Informationen nur aus verlässlichen Quellen beziehen
Laut dem Forschungsteam legen diese Ergebnisse nahe, dass es für die Gesundheitsbehörden wichtig ist, die Öffentlichkeit kontinuierlich zu informieren. Diejenigen, die über Risiken wie Zika oder Coronaviren besorgt oder beunruhigt sind, sollten Zugang zu verlässlichen Quellen haben, damit sie sich nicht mehr Zeit als nötig mit der Thematik auseinandersetzen müssen oder Opfer von Fehlinformationen werden, die die Angst unnötig schüren. (vb)
Autoren- und Quelleninformationen
Dieser Text entspricht den Vorgaben der ärztlichen Fachliteratur, medizinischen Leitlinien sowie aktuellen Studien und wurde von Medizinern und Medizinerinnen geprüft.

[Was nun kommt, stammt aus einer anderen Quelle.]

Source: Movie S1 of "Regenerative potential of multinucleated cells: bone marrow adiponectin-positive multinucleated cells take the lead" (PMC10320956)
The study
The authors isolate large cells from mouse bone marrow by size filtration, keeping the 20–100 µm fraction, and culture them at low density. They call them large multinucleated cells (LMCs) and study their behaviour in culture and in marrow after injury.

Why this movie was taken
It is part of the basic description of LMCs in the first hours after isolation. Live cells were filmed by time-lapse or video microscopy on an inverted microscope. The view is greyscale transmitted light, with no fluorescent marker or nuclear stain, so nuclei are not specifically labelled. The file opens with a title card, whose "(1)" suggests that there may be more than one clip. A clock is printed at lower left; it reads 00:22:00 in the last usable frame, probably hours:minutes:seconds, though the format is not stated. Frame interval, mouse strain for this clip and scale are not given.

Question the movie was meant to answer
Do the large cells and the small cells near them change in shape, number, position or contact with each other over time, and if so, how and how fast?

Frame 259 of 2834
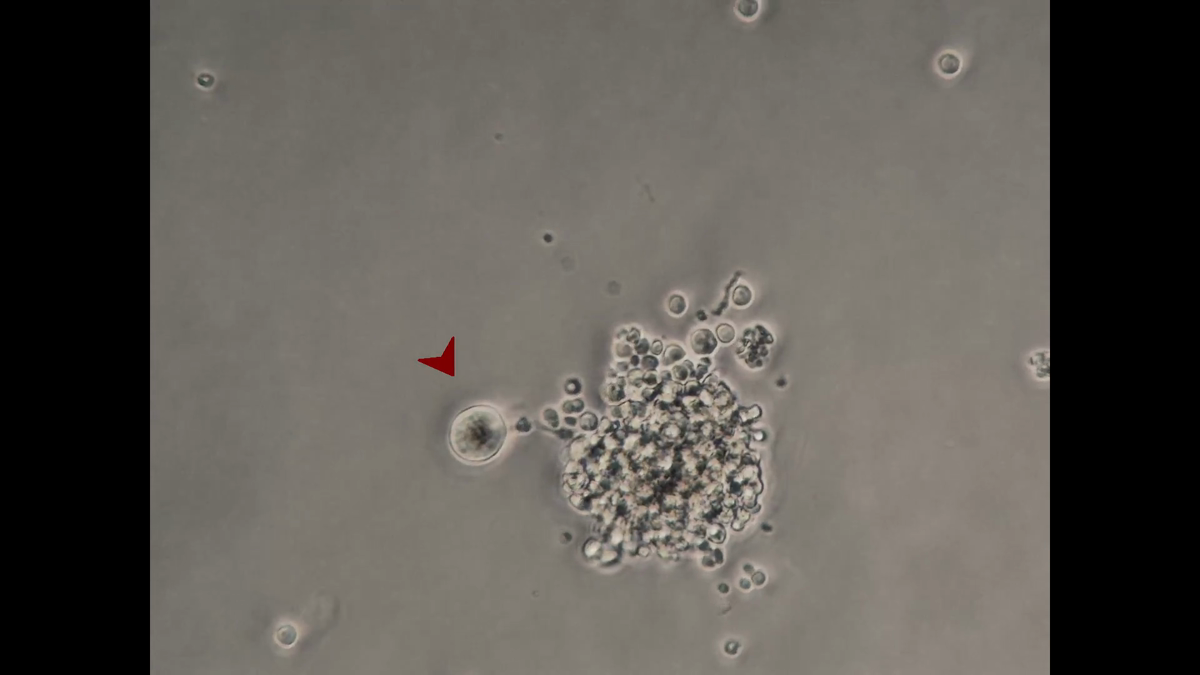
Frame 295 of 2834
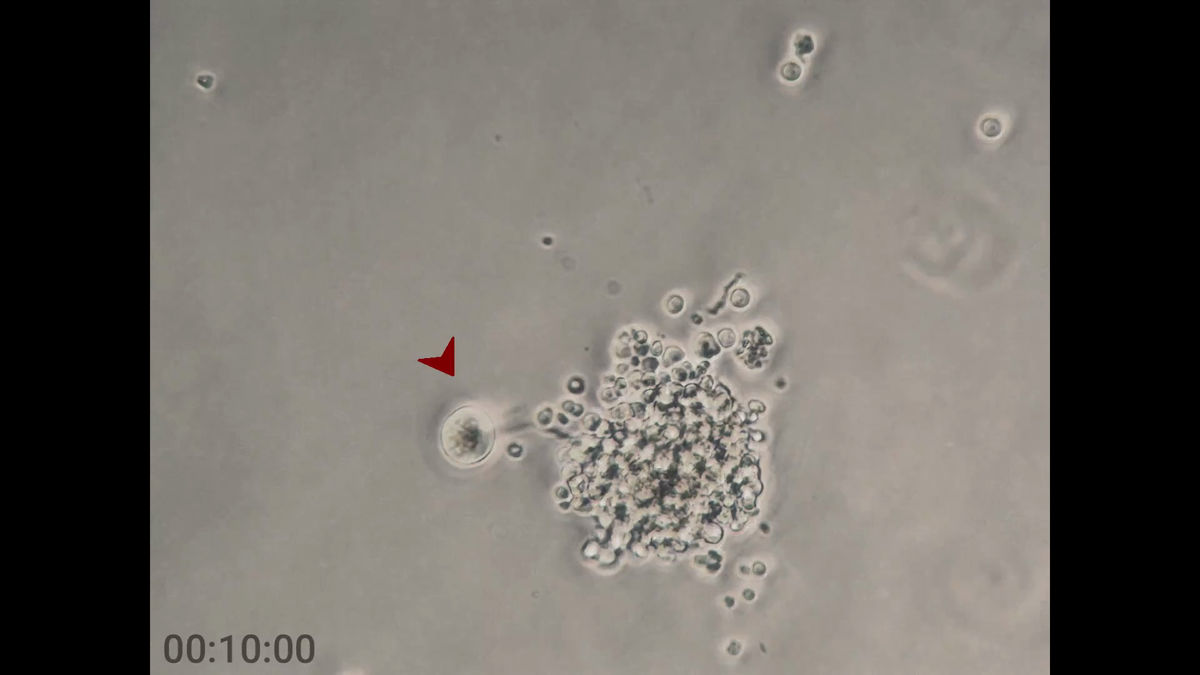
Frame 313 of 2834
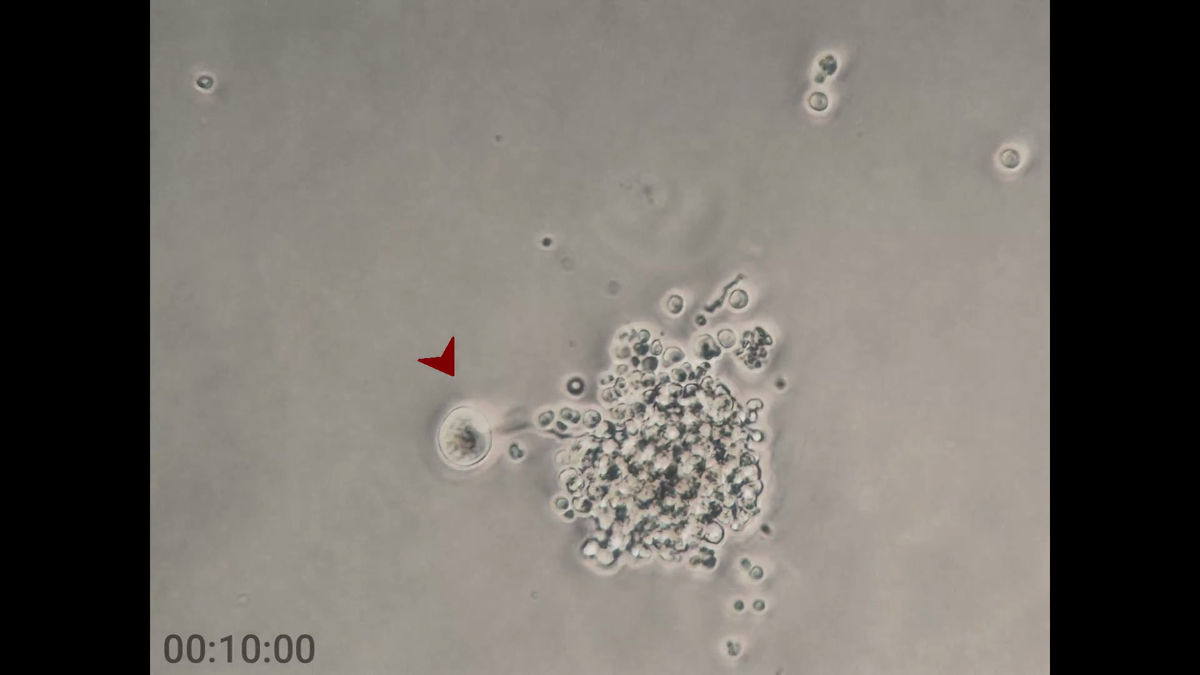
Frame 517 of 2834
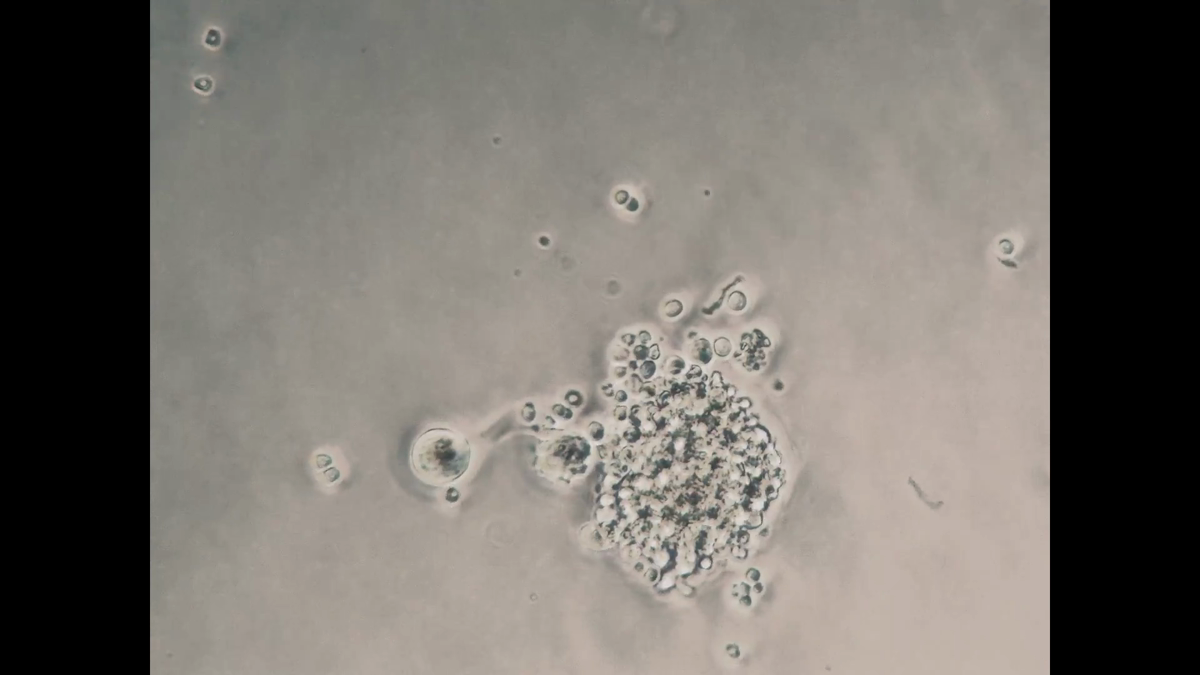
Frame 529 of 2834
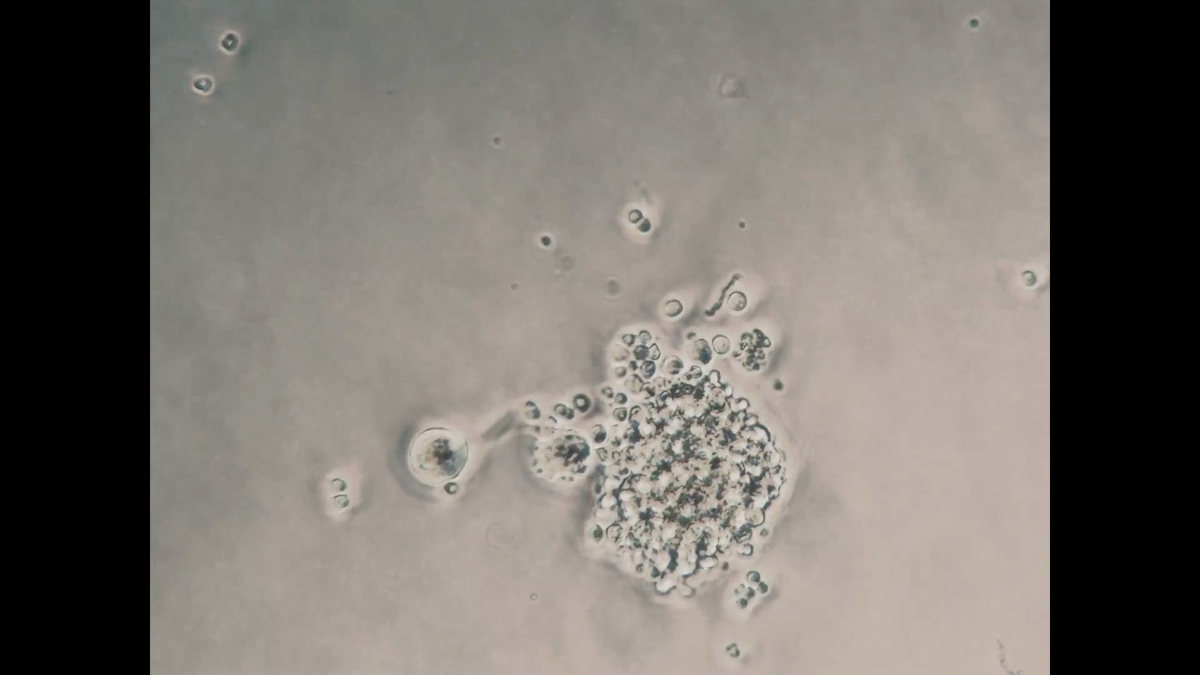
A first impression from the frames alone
Two large cells joined by a strand part and then touch again, compatible with reversible fission of a giant cell. Seen: a thin link runs from the first large cell toward the mass at the start. Once the second large cell is uncovered, the strand spans the two. It parts by about the 45-minute reading, and the cells touch again after 90 minutes. Both are large, with similar granular centres. Established knowledge: osteoclasts in culture can split through a thin link and later rejoin. Inference: the pair could be products of a split begun before filming, which differs from a large cell budding off a small one. Adhesion of two unrelated cells by sticky matrix or DNA fits as well, and no neck was seen closing.

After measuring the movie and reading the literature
Strand-linked marrow cells part, then merely touch
In the one film available, a large marrow cell leaves a strand lying still beside a second large cell and later bumps against that cell without visibly merging, so the film does not show one giant cell splitting and rejoining.

The deciding tests cannot be run: the film starts after the link exists and carries no nuclear, membrane or lineage label. There is one pair in one clip. Within that limit, the events are partly as described, and reversible fission is not supported.

Cell 1 is complete and round in the first frame, with a strand leading toward a mass of small cells. It moves 118 px left by frame 1091 with little change in radius (27-29 px in 12 of 13 fits, 25 px in one). Cell 2 is uncovered at about frames 416-456. The strand then runs along its upper edge toward the small cells, and looks continuous with it only later, as cell 2 spreads. Joined cytoplasm is not shown. The halo hides the strand's near end, so parting could not be timed by measurement.

The most useful comparison is the free end. In clip 1 it stays in place in 238 of 238 kept frames from 841 to 2026, with period medians of x=439-447 and y=444-453; a dust mark shows that about 6 of those 9 px in y are image drift. In clip 2 the free end shortens from x=467 to 454 over 40 frames, then swings and is gone by frame 2461. I infer that the strand in clip 1 is fixed to the dish: a process of cell 2, or matrix or DNA. Two points weaken this. The tip shifts about 4-5 px after frame 1970, as cell 2 moves, and a fission tube that had stuck to the dish would look the same.

The later contact is real. A gap remains at frame 1961, outlines meet at about 1976-1986, and a boundary is visible to frame 2026. Fusion is seen in 0 of 1 contacts; what follows the clip is unknown. A cut at 1101-1106 separates parting from contact and hides an unknown time.

The source paper calls this movie budding, though no cell is seen to emerge in clip 1. It uses clip 2 for Fig. 1C, and claims division (Fig. 5C, Fig. S3) and fusion (Fig. 1F) separately. DAPI-positive strands in Fig. 1D would also fit extracellular DNA (inference).

Parting through thin tubes, with return and fusion, is already published for osteoclasts, within hours and in vivo. Nothing stronger remains as new here. Separate cells leaving a fixed strand is my choice at about 0.65, fission begun before filming about 0.15, and budding about 0.12.

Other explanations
A. Late stage of a fission begun before filming. For: similar size (about 60 and 50 px, read), granular centres, a parting link; osteoclasts do this by long thin tubes. Against: no shared envelope or closing neck, no visible cargo in the strand, fixed tip, no fusion by the end (1 of 1). About 0.15.
B. Budding of cell 1 from the mass, as the title says. For: strand points to the mass at the start. Against: cell 1 is already complete and round in the first frame; no emergence seen. About 0.12.
C. Other origins, or a fusion starting at 1976-2026 that would finish after the clip. For: close apposition. Against: boundary visible to the end. About 0.08.
D. Artefact. Halo hides the near end and a cut is present, but departure and contact both lie in continuous stretches, so it does not explain the events.

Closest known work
Nearest: PMC3349023, opened by passages, Osteoclast Fusion and Fission 2012. Same: large bodies joined by a thin link that part and return. Differs: one osteoclast followed from before the split, nuclei in each part, tubes up to 150 µm not firmly attached to the dish, and fusion after return. Left as new here: only that unidentified marrow cells part and touch, without fusion.
PMC3397214, opened: fission in a few hours or less, so speed does not exclude it.
PMC7938889, opened by passages: osteomorphs, labelled fission and re-fusion in vivo with total volume preserved; no such labels here.
PMC10320956, opened: the source, claims division and fusion of LMCs separately.
PMC8429379, search abstract only: tunnelling nanotubes in myeloid fusion.

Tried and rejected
Withdrawn from my first report: that a still cell showed no stage shift. That patch in a check lay in the black side bar (the picture starts at x=150). The dust ring in a check replaces it and does show drift of up to 6 px. The other two drift windows of a check were nearly blank and are not used. Hough tracking failed. Template tracking sat about 15 px off the cell. Automatic label detection found nothing. The gap measure was blind in the halo. Earlier tip readings used a search limit of 430 and were redone. The clip 2 part of a check was in the wrong window, found nothing, and was redone. Searches on marrow clusters and membrane remnants gave nothing close.

- Ohio State University: Knowing more about a virus threat may not satisfy you (veröffentlicht: 10.03.2020), news.osu.edu
- Austin Y. Hubner, Shelly R. Hovick: Understanding Risk Information Seeking and Processing during an Infectious Disease Outbreak: The Case of Zika Virus; in: Risk Analysis, 2020, onlinelibrary.wiley.com
- WHO: Malaria (Abruf: 10.03.2020), who.int
- WHO: Tuberculosis (Abruf: 10.03.2020), who.int
- WHO: More than 140,000 die from measles as cases surge worldwide (Abruf: 10.03.2020), who.int
- Kristina E Rudd, Sarah Charlotte Johnson, Kareha M Agesa, et al.: Global, regional, and national sepsis incidence and mortality, 1990–2017: analysis for the Global Burden of Disease Study; in: The Lancet, 2020, thelancet.com
Wichtiger Hinweis:
Dieser Artikel enthält nur allgemeine Hinweise und darf nicht zur Selbstdiagnose oder -behandlung verwendet werden. Er kann einen Arztbesuch nicht ersetzen.